* _WHAT THE TASK ASKS_:
Go through the data line by line. Copy each one holding the string "identity".

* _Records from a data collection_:
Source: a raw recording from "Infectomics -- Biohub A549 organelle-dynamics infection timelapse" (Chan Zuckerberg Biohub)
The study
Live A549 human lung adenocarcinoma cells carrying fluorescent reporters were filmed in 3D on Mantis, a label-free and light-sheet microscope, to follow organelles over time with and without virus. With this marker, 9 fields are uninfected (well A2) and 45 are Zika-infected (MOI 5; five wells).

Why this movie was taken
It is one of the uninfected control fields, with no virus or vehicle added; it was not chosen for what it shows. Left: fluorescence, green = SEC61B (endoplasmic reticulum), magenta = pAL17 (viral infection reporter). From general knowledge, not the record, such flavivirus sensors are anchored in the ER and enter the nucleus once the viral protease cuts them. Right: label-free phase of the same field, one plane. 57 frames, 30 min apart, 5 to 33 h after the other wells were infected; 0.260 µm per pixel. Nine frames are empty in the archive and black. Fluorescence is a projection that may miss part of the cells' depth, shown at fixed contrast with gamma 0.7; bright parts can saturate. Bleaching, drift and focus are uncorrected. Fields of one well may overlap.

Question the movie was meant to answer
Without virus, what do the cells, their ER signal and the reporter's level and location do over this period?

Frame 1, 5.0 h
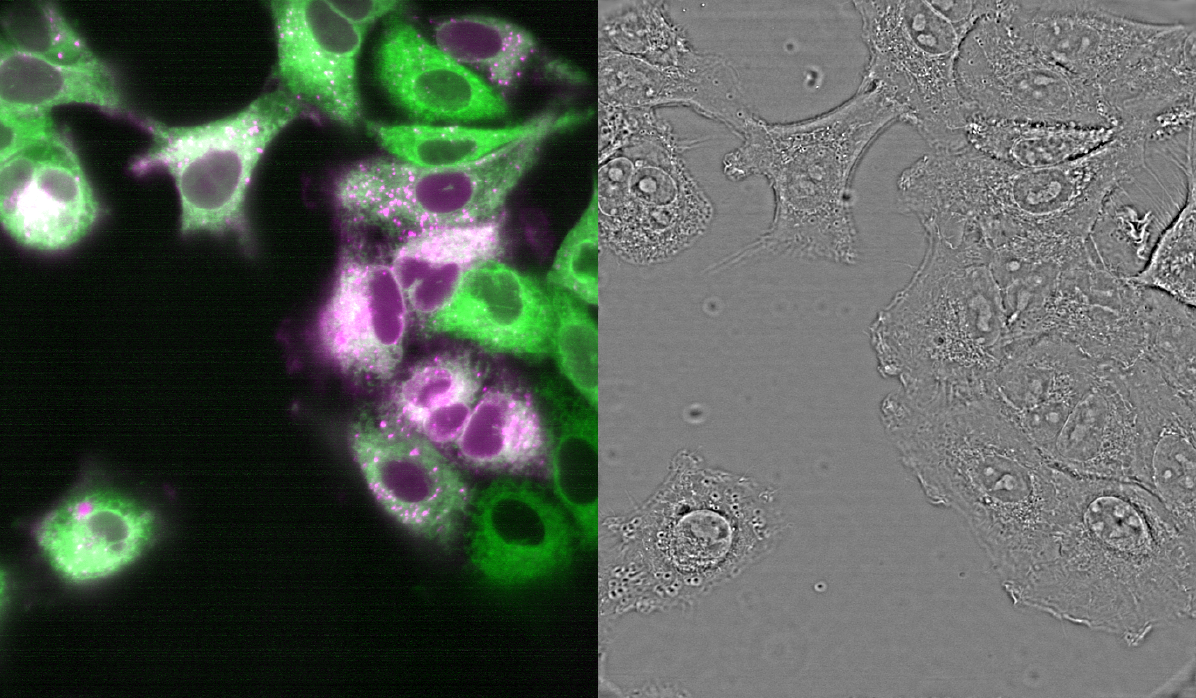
These are A549 lung adenocarcinoma cells, epithelial cells that spread and crawl as loose islands. SEC61B, a subunit of the ER translocon, marks the membrane network where secretory and membrane proteins are made, and the nuclear envelope continuous with it. Zika would remodel this membrane into replication sites. The pAL17 sensor probably sits in the ER until viral protease cuts it and frees a fragment to enter the nucleus; a published sensor of that design stayed at the ER in uninfected cells (PMC9640912). With no virus here, the field tests how sensor and ER behave by themselves.

The cells look healthy and attached: an island with thin, ruffled lamellae faces open substrate, nucleoli are distinct, and one isolated cell is rich in vesicles or vacuoles. SEC61B is dense around nuclei, thins outward and outlines the nuclear rim. Sensor level varies greatly between neighbours, probably from uneven expression.

Sensor is mainly cytoplasmic and traces the nuclear rim, as an uncut ER-anchored protein should. Nuclei of strong expressers stand out in the overlay mostly because SEC61B is absent there; their sensor is at most about half the cytoplasmic level. That still exceeds the SEC61B share over the same nuclei, so a small free pool or sensor in non-ER membrane above and below the nucleus is likely. The bridging cell, as sensor-rich as several of them, shows no such excess. Sensor puncta may be lysosomes or aggregates. Thin lines inside some nuclei, and one deeply cleft nucleus, suggest folds of the envelope.

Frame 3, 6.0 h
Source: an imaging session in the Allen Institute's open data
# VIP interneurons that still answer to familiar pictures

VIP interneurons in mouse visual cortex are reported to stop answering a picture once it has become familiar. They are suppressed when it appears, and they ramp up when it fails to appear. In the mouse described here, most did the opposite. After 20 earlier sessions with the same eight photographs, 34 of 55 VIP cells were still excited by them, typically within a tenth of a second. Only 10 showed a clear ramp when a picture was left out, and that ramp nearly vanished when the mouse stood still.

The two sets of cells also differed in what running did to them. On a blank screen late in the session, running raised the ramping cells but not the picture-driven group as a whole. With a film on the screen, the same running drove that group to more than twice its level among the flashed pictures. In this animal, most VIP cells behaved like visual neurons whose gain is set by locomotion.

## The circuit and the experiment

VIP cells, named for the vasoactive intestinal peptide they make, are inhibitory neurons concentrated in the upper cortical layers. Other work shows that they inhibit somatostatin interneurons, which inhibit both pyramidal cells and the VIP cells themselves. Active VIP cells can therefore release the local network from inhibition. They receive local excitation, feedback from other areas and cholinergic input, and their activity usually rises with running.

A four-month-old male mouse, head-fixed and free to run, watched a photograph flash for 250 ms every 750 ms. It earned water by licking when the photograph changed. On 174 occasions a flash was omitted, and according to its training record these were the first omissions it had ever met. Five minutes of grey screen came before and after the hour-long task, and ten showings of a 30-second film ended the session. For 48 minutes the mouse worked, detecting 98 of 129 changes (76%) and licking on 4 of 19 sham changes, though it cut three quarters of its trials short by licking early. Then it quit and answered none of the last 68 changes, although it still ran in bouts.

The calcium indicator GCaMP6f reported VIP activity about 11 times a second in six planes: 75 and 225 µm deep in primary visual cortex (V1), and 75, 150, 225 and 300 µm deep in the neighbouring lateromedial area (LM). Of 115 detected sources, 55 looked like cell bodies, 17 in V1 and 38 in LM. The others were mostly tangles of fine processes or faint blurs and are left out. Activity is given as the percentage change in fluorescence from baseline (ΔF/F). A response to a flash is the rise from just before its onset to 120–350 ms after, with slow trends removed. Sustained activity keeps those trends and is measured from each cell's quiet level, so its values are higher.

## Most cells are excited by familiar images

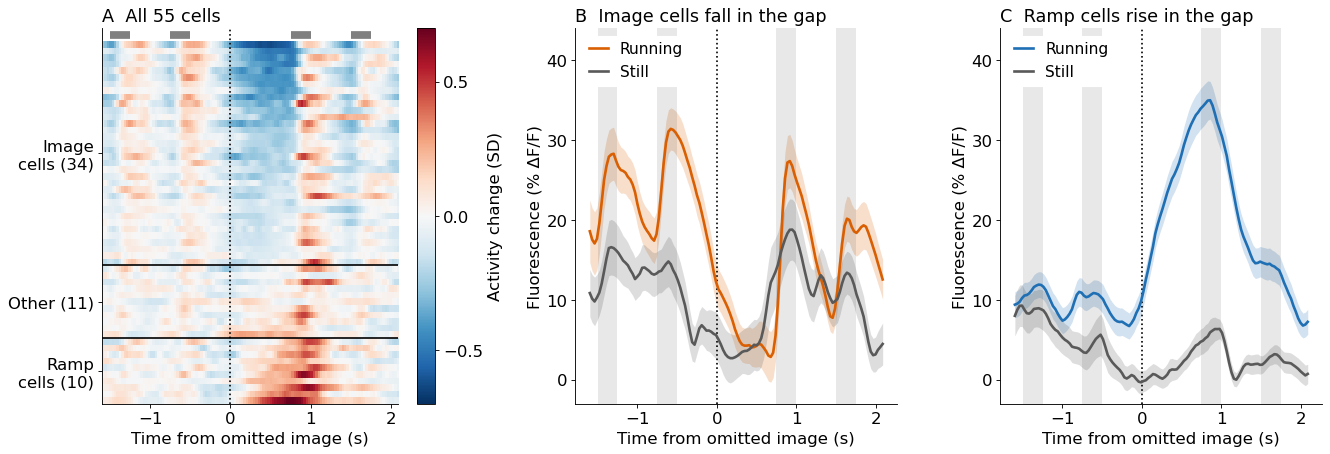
The figure shows activity around an omitted flash, with the delivered flashes marked in grey. Thirty-four cells (62%) rose after a repeated image, and rose more than they did when that image was withheld. Call them image cells. They occurred in every plane and were about equally common in V1 (11 of 17) and LM (23 of 38). Their signal began to climb about 70 ms after image onset and peaked near 200 ms, with a mean response of 9% ΔF/F. When the flash was omitted their signal kept falling, so they were following the picture and not the rhythm. Only six cells were lower after an image than after its omission.

Glow from surrounding tissue does not explain this. The response in a typical cell body was 4.7 times that in its surround, and 27 of the 34 cells kept it even with twice the surround signal removed. Nor was it a passing reaction to the start of the session. During running it was 14% in the first quarter of the flashes and 10–11% in each later quarter.

The response did depend on state: 11% during running and 4% when the mouse was still. With no running or licking at all, only seven image cells showed a reliable rise to repeated images.

This departs from published averages for the same task. Garrett and colleagues (2020, eLife) found VIP cells driven by novel images but suppressed by familiar ones. Najafi and colleagues (2025, iScience) reported strong omission responses at all depths of V1 and LM. Here the mean rise during an omission across all 55 cells was 0 ± 2%, because rising and falling cells cancelled.

The short latency suggests excitation from nearby visually driven pyramidal cells. Why familiarity had not removed it is unknown. One guess is that the mutual inhibition between VIP and somatostatin cells was tipped towards the VIP side in this mouse. Another is that familiarity depends on the setting, since this was the first session of its kind for the animal.

## A minority ramps, and mainly during running

Ten cells (18%) climbed during an omission to a level above that which followed a real flash. Call them ramp cells. A looser criterion admits 15. Their signal started to rise about 0.1 s before the image was due, kept rising through the gap, and turned down about 0.1 s after the next image arrived. The tendency to ramp was a stable property of a cell, correlating at 0.63 between the first and second halves of the omissions. Ramp cells and image cells may be two ends of a continuum, however. Eleven cells fitted neither description, and two LM cells supplied more than half of the mean ramp.

The ramp was 21% ΔF/F over 94 omissions during running and 3% over 48 omissions at rest. All ten cells showed a difference in this direction. It held after the mouse had quit the task, when the ramp was 23% during running, from only about a dozen omissions, and 6% at rest. The ramp thus needed locomotion, or something that accompanies it, more than it needed an animal working for water. Pupil size added nothing once running was known, though the pupil was poorly tracked.

The ramp also needed little experience of omissions. It was already 12% over the first ten omissions met while running, against 22% afterwards, and its growth across the hour was only a trend (p = 0.09). Ramp cells leaned towards the deeper planes, making up 7 of 23 cells at 225–300 µm and 3 of 32 above, but that too is only a trend (p = 0.08).

A simple mechanism would be a steady excitatory drive during running that each image interrupts, perhaps through somatostatin cells. An omission would then let the cell climb towards its blank-screen level without any prediction being involved. The levels are compatible with this. During running among the last 12 minutes of flashes, the sustained activity of ramp cells was 66%. An omission lifted it to about 79%, close to the 82% reached during running on the grey screen that followed. Only six of the ten cells were higher on grey than among the flashes, however, so a timed input cannot be excluded.

## Image cells signal the change, not the decision

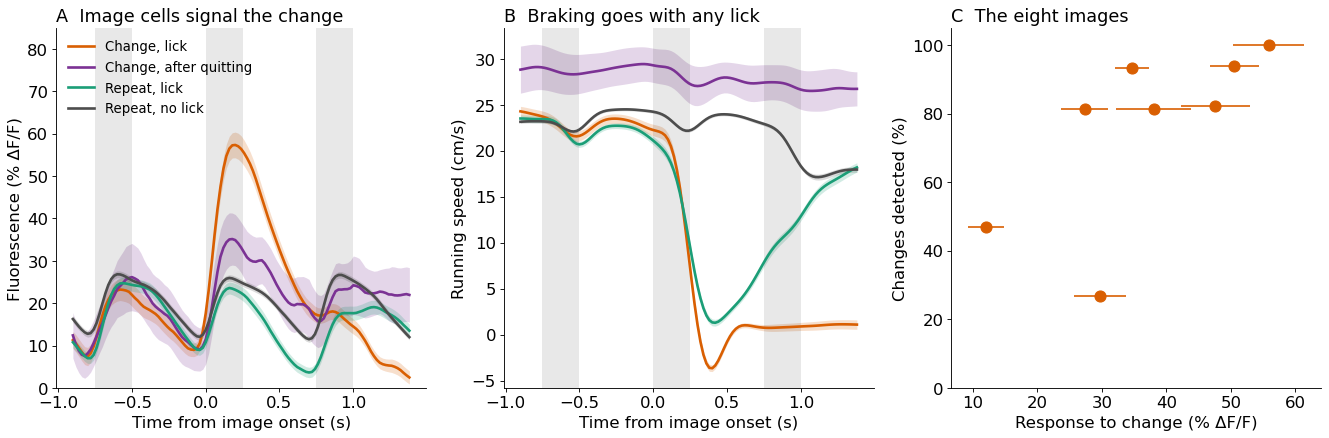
When the photograph changed, image cells responded with 32% ΔF/F, compared with 9% for a repeat. Allowing for the fading signal from the previous flash, that is about 2.6 times as much. Thirty-one of the 34 cells showed the enhancement. It lasted a single flash: during running, the response dropped from 37% at the change to 7% at the first repeat and stayed around 9–12% over the next five.

The mouse's own mistakes separate this signal from the action that followed it. The running animal braked hard before it licked, whether or not the image had changed (panel B), and the brain shifted in both cases. Yet repeats that drew a mistaken lick evoked 11%, the same as repeats that were ignored. Detected changes evoked 42%. Braking, licking and brain movement therefore did not create the change response.

Detected changes did evoke more than missed ones, 42% against 30%, which looks like a correlate of perception. But the difference disappeared when changes to the same photograph were compared (−2 ± 5%, from 26 misses). The mouse detected one photograph every time and another only 27% of the time, and the easier photographs tended to drive the cells harder (panel C; rank correlation 0.83, from only eight images). The hardest photograph still evoked a middling response, so the match is imperfect.

Among changes met while running, the response fell from 39% while the mouse worked to 22% after it quit, even though it then ran faster. The loss was not special to changes. Against a steady baseline, the responses to changes and to repeats both fell by about a third, so the cells had become less responsive to pictures in general. This rests on 19 late changes, and quitting cannot be separated from satiety or elapsed time.

The likeliest source of the change signal is adaptation specific to each image. A new photograph would recruit a rested set of excitatory inputs, which weaken after one flash.

## Running drives the majority hardest when there is something to see

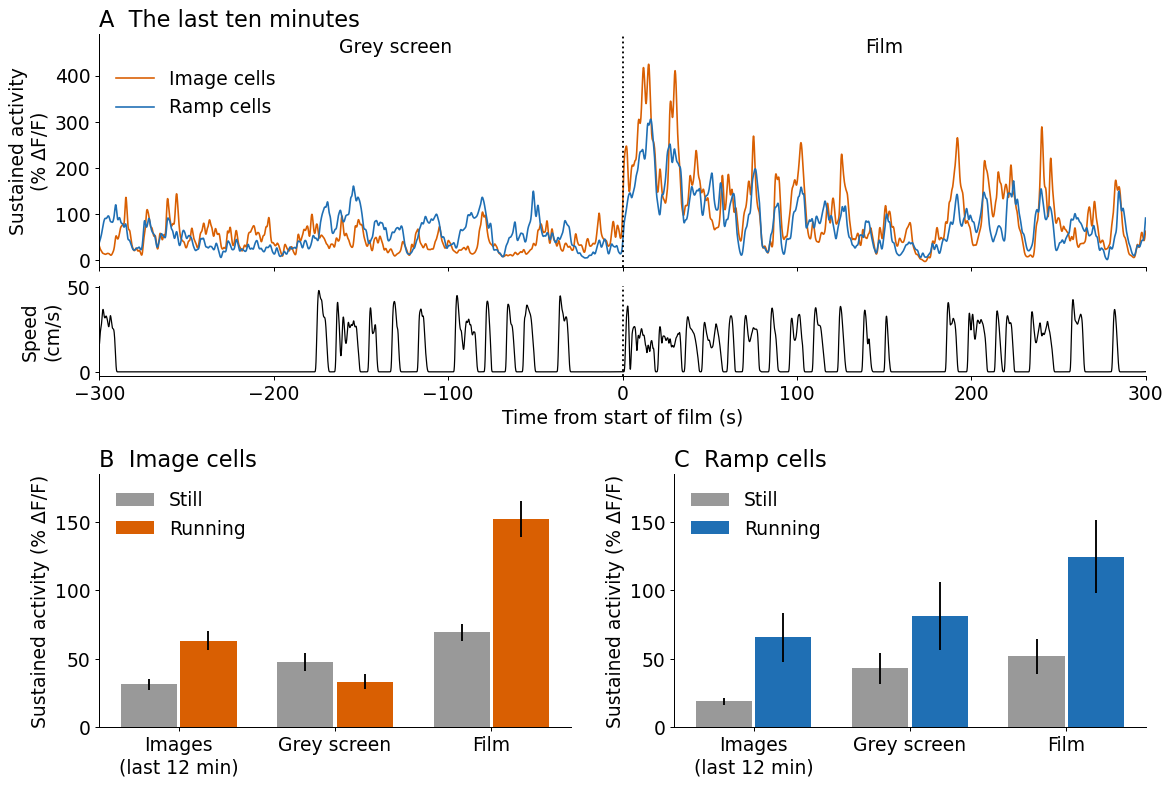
During the last 12 minutes of flashes, running doubled the sustained activity of image cells, from 32% to 63% ΔF/F. On the grey screen that followed, the mouse ran about ten vigorous bouts and the group did not follow. It averaged 48% at rest and 33% during running, a drop that is not itself reliable (p = 0.08) and owes much to high activity during one two-minute rest. Ramp cells did follow, rising from 43% to 82%, with 8 of the 10 increasing. Part of this contrast may be a matter of depth. Running on grey raised 9 of the 12 image cells at 225–300 µm, where most ramp cells also lay, but only 5 of the 22 shallower ones.

Then the film began. Image cells averaged 69% at rest and 152% during running, and all 34 were more active during running. Ramp cells rose too, from 52% to 125%. Of all 55 cells, 54 were more active when the mouse ran during the film than when it ran during the grey screen. It ran no faster during the film (25 against 29 cm/s), and the brain moved no more. The first showing drove image cells hardest, to about 260% during running, but later showings still gave 105–155%.

For image cells, then, vision and locomotion combined more than additively. Their failure to follow running on grey is unexpected. Pakan and colleagues (2016, eLife) found that most VIP cells respond to locomotion even in darkness, and Dipoppa and colleagues (2018, Neuron) found the same on a grey screen. It may be particular to the end of this session, because on the opening grey screen most image cells did dip when the mouse paused, though those pauses added up to only 12 seconds. Nor did the cells need pictures to be active: at rest, 26 of the 34 were more active on the late grey screen than among the preceding flashes.

A plausible mechanism is that running makes image cells more excitable, perhaps through acetylcholine, but also recruits inhibition, so that the net effect depends on visual input. The film might be so effective because it moves, because it never lets inputs adapt, or because it was less familiar. Millman and colleagues (2020, eLife) found that VIP cells respond strongly to low-contrast front-to-back motion, although other directions and contrasts suppress them. This session cannot tell these explanations apart.

## Neighbours fluctuate together, with or without a stimulus

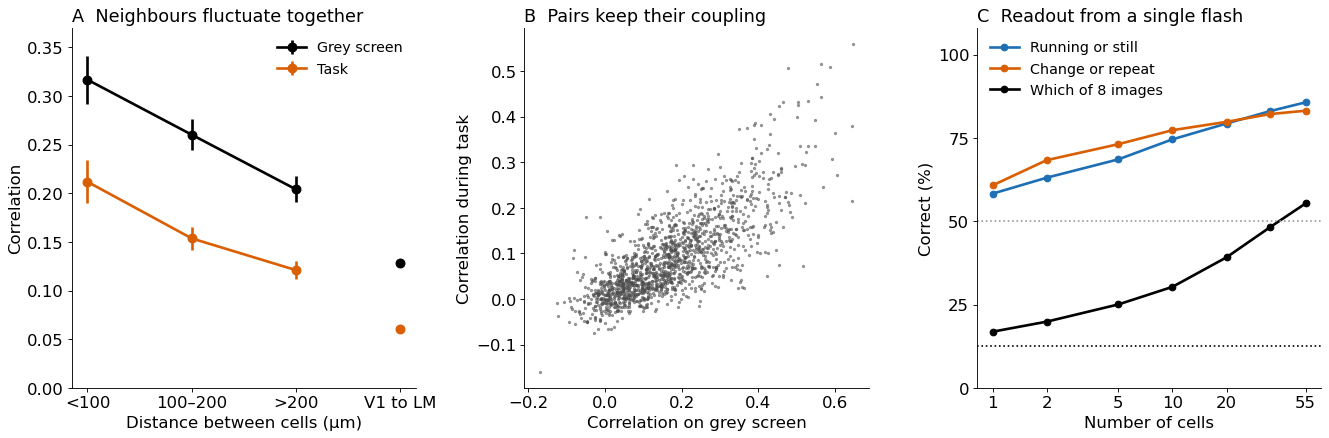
On the grey screen, the cells shared fluctuations that running, pupil size and brain movement did not account for. The sharing was partly local (panel A). Within a plane, cells less than 100 µm apart correlated at 0.32, cells 100–200 µm apart at 0.26, and more distant cells at 0.20. Pairs spanning V1 and LM correlated at 0.13. Within an area, correlation also fell with separation in depth, from 0.25 in the same plane to 0.10 across 225 µm. No pair of cell bodies looked like a single cell seen in two planes.

The same partnerships persisted in the task. With the average image responses removed, a pair's correlation during the task closely followed its correlation on the grey screen (rank correlation 0.76, against 0.24 when cells were shuffled within their planes; panel B). The cells that took most part in the main spontaneous fluctuation also tended to respond most to images (0.50). Image cells correlated with each other at 0.23 on the grey screen, but with ramp cells at only 0.10. Ramp cells correlated with one another at just 0.11, so they did not form a second tight ensemble.

Some of this could be shared background light. Removing everything a cell had in common with its surround, a harsh test that also removes real shared activity, halved the correlations. It left a weaker distance gradient, from 0.16 to 0.09, and a match of 0.47 between grey screen and task.

Within a plane, cells that fluctuated together on the grey screen also tended to prefer the same photographs (rank correlation 0.3, p = 0.001), even allowing for the distance between them. Between planes there was no reliable relation (about 0.1). The pattern suggests that neighbouring image cells share local excitation that is active with or without pictures and shapes their preferences, on top of a weaker input shared between areas. Direct connections among VIP cells could also contribute.

## A few cells report a change, but identity takes many

Image cells were broadly tuned, the median cell responding to six of the eight photographs. Their preferences were nonetheless real. Across all 55 cells, the profile over the eight images reproduced between separate halves of the data with a median correlation of 0.86. Preferences were somewhat alike within a plane (0.24) and essentially unrelated between V1 and LM (0.03), perhaps because the two sites viewed different parts of the pictures.

On flashes held out from training, a linear readout of ten random cells told a change from a repeat 77% of the time, and running from rest 75% of the time, where chance is 50% (panel C). All 55 cells raised these figures only to 83% and 86%. The mouse's movements also gave changes away, but the cells did about as well when only flashes that drew a lick were compared.

Naming the photograph, where chance is 12.5%, went from 17% with one cell to 30% with ten and 55% with all 55, and was still improving. It reached about 70% when the sustained activity that builds over repeats of a photograph was included. It was much more accurate during running than at rest, even with equal numbers of flashes to learn from. Running, eye and brain movements alone named the photograph only 14% of the time.

Change and running are thus carried redundantly, as expected of signals that reach most cells, whereas identity is spread across differences between cells. Those differences would arise if each VIP cell pooled a broad but uneven sample of tuned pyramidal neighbours.

## What this adds

This is one session in one mouse, seen through a calcium signal that favours active cells and reports inhibition poorly. Somatostatin and pyramidal cells were not recorded, so every mechanism above is an inference.

The session does show that long familiarity need not turn the VIP population into a reporter of omissions. A visually driven majority and a ramping minority can coexist in the same fields, and running strengthens both. If they disinhibit their targets as VIP cells are known to do, the majority would favour the moment when a running animal sees something change, and the minority the moments when the scene goes blank. Inhibitory subtypes defined by gene expression differ in how they follow behavioural state (Bugeon and colleagues, 2022, Nature). Whether these two behaviours belong to different subtypes, or to one type with different inputs, remains open.

* _REPLY TO THE EXERCISE_:
## A few cells report a change, but identity takes many
Change and running are thus carried redundantly, as expected of signals that reach most cells, whereas identity is spread across differences between cells. Those differences would arise if each VIP cell pooled a broad but uneven sample of tuned pyramidal neighbours.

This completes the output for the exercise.